**Directions**. The lines to copy are those in the listing that hold the word "olfactory".

*** Opening Source material ***

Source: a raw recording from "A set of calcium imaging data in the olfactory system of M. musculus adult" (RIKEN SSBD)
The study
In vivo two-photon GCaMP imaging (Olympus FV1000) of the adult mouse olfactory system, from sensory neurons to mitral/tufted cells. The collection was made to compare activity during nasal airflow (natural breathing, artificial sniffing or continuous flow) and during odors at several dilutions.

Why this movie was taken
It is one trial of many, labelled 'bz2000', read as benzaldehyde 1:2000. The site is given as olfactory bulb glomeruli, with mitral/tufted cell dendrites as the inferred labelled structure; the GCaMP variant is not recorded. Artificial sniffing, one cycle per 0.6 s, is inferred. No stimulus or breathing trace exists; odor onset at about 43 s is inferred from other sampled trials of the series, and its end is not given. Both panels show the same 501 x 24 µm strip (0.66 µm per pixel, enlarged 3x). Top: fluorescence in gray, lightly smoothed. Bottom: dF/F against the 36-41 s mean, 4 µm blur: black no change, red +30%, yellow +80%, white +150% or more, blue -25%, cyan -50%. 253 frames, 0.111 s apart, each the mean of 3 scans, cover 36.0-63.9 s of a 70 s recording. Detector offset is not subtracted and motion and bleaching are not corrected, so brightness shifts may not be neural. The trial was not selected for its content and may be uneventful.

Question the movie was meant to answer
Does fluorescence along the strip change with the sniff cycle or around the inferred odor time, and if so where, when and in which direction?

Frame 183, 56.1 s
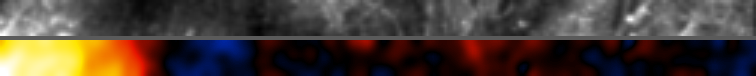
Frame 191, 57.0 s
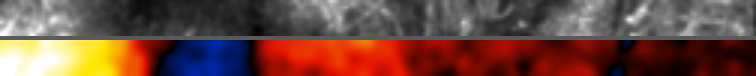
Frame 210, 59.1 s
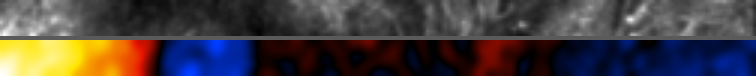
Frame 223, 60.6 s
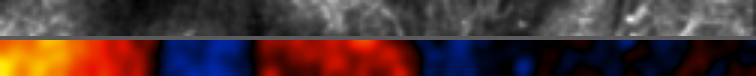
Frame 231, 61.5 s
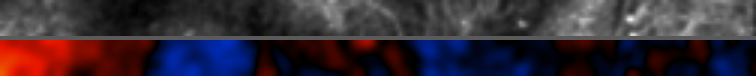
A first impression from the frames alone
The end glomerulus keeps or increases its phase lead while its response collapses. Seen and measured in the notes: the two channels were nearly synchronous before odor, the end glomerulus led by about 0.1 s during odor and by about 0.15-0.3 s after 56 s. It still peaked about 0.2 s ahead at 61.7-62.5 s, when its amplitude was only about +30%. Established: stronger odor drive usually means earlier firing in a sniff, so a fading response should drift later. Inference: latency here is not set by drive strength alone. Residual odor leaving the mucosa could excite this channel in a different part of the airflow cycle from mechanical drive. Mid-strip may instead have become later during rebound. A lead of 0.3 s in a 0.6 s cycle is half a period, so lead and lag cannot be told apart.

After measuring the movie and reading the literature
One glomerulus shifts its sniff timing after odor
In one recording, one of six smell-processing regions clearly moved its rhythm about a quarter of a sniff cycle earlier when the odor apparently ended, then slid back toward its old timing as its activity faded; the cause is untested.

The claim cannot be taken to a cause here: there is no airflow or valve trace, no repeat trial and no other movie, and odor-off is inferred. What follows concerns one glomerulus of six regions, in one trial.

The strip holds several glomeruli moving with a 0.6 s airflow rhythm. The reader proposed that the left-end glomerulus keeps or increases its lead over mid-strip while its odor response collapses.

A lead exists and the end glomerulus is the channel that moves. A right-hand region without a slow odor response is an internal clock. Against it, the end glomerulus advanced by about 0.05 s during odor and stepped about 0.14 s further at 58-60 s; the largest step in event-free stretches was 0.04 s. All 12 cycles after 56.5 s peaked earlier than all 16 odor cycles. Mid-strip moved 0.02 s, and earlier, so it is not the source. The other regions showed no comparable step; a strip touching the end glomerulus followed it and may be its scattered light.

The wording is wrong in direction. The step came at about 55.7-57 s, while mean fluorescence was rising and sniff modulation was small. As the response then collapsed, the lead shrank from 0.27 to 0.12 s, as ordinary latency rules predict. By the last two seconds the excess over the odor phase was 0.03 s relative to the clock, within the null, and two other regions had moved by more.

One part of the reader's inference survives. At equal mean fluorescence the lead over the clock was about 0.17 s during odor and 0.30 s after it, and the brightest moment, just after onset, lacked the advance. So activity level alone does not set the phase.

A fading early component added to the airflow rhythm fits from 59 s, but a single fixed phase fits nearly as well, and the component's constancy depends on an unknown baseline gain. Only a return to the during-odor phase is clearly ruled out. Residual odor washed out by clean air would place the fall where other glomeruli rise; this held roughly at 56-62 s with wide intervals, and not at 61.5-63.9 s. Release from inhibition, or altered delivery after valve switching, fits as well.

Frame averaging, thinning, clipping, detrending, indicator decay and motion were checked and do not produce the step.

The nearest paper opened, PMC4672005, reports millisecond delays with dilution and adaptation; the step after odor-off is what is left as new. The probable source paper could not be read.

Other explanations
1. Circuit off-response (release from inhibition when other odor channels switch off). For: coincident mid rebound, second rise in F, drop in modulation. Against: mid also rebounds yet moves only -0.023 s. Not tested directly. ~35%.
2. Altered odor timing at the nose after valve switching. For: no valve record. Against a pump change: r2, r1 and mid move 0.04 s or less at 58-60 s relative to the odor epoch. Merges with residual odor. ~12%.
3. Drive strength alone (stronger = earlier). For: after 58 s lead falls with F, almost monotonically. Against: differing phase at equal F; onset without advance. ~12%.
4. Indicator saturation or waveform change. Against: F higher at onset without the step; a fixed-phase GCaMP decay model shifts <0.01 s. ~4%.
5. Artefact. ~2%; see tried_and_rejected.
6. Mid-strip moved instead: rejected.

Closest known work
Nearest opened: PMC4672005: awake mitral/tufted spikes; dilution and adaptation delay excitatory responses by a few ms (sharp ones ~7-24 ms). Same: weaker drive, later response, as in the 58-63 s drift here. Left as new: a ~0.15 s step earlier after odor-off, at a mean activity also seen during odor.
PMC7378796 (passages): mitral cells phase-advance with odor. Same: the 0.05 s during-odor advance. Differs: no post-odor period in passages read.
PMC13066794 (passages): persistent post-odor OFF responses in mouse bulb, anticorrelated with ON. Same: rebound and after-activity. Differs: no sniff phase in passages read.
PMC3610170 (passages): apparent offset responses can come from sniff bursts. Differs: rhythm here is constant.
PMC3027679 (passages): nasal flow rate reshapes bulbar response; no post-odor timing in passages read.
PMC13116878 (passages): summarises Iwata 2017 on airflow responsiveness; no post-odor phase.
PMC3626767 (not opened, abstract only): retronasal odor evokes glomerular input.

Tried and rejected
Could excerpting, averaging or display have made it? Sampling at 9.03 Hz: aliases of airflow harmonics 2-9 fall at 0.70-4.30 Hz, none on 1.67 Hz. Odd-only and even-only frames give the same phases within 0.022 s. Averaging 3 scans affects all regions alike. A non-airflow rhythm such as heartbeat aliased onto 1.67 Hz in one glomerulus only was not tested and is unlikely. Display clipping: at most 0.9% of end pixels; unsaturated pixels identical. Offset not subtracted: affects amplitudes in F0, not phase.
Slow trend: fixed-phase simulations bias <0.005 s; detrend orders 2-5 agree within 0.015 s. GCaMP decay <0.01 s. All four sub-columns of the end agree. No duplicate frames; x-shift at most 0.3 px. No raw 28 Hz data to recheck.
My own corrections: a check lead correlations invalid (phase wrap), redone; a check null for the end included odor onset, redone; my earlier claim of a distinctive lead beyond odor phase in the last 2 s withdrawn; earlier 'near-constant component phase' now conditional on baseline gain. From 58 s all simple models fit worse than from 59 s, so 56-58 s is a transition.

*** Closing Source material ***

**Written solution**.
Source: a raw recording from "A set of calcium imaging data in the olfactory system of M. musculus adult" (RIKEN SSBD)
In vivo two-photon GCaMP imaging (Olympus FV1000) of the adult mouse olfactory system, from sensory neurons to mitral/tufted cells. The collection was made to compare activity during nasal airflow (natural breathing, artificial sniffing or continuous flow) and during odors at several dilutions.
It is one trial of many, labelled 'bz2000', read as benzaldehyde 1:2000. The site is given as olfactory bulb glomeruli, with mitral/tufted cell dendrites as the inferred labelled structure; the GCaMP variant is not recorded. Artificial sniffing, one cycle per 0.6 s, is inferred. No stimulus or breathing trace exists; odor onset at about 43 s is inferred from other sampled trials of the series, and its end is not given. Both panels show the same 501 x 24 µm strip (0.66 µm per pixel, enlarged 3x). Top: fluorescence in gray, lightly smoothed. Bottom: dF/F against the 36-41 s mean, 4 µm blur: black no change, red +30%, yellow +80%, white +150% or more, blue -25%, cyan -50%. 253 frames, 0.111 s apart, each the mean of 3 scans, cover 36.0-63.9 s of a 70 s recording. Detector offset is not subtracted and motion and bleaching are not corrected, so brightness shifts may not be neural. The trial was not selected for its content and may be uneventful.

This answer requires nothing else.